## Stored data entries
◇ ◇ ◇ ◇
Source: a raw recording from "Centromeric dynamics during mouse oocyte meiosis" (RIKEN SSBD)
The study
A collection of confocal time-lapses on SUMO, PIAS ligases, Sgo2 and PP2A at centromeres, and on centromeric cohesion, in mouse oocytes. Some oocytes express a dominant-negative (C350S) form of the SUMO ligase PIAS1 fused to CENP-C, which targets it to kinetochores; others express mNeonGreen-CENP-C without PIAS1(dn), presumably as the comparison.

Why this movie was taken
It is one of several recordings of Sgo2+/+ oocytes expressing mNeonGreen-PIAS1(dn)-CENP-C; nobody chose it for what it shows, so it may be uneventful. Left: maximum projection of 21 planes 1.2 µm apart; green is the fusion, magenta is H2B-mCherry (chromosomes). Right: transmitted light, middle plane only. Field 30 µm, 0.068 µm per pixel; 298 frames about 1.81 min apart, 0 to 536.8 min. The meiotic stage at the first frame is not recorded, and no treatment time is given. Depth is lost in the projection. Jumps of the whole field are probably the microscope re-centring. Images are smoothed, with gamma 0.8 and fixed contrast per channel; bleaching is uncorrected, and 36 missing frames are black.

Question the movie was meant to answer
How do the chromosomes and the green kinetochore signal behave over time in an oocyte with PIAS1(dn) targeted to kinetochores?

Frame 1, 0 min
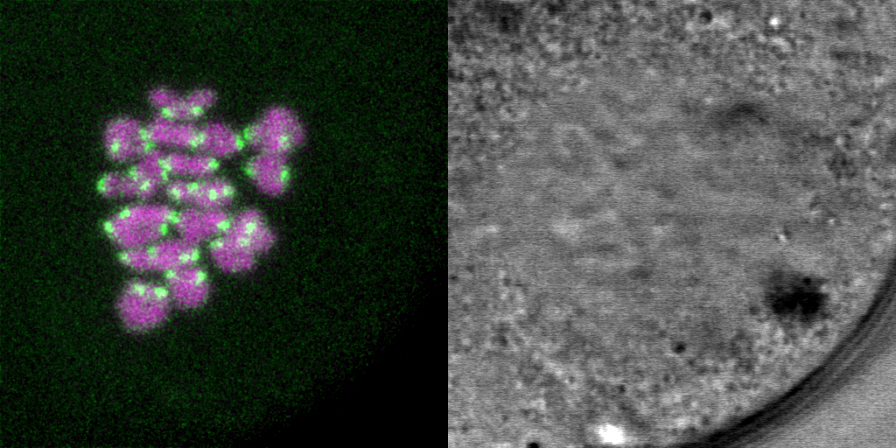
This is a mouse oocyte in meiosis, its chromosomes condensed and free in the cytoplasm with no nuclear envelope visible. In meiosis I, homologues are held as bivalents by crossovers and by cohesin along the arms. Each homologue's two sister kinetochores normally act as one unit, so spindle microtubules pull homologues toward opposite poles. At anaphase I, separase cleaves arm cohesin, while Sgo2 and PP2A protect the centromeric cohesin that keeps sisters together until meiosis II. Tethering catalytically dead PIAS1 to CENP-C should disturb SUMO conjugation locally at kinetochores; whether that affects alignment, cohesion or segregation is the question.

The oocyte is probably in late prometaphase or metaphase I. Many chromosomes are elongated bivalents lying roughly parallel, with fusion protein at both ends, as expected if homologous kinetochores are being pulled apart along a shared spindle axis. Some ends carry two resolvable spots, probably sister kinetochores, still close together. Alignment looks incomplete: several rounder bivalents sit off to the cortex-facing side, although projection may hide their true orientation and merge neighbours. The fusion is concentrated at kinetochores, so targeting works. The chromosomes occupy a smooth, granule-poor area, consistent with a spindle excluding organelles. No homologues have separated into two groups, so anaphase I has not begun.

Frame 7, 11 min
◇ ◇ ◇ ◇
## Description of the task
Among the entries above, copy exactly only the lines starting with the one containing "A collection of" and going through the one containing "Why this movie was taken", both ends included.

## Problem solution
A collection of confocal time-lapses on SUMO, PIAS ligases, Sgo2 and PP2A at centromeres, and on centromeric cohesion, in mouse oocytes. Some oocytes express a dominant-negative (C350S) form of the SUMO ligase PIAS1 fused to CENP-C, which targets it to kinetochores; others express mNeonGreen-CENP-C without PIAS1(dn), presumably as the comparison.

Why this movie was taken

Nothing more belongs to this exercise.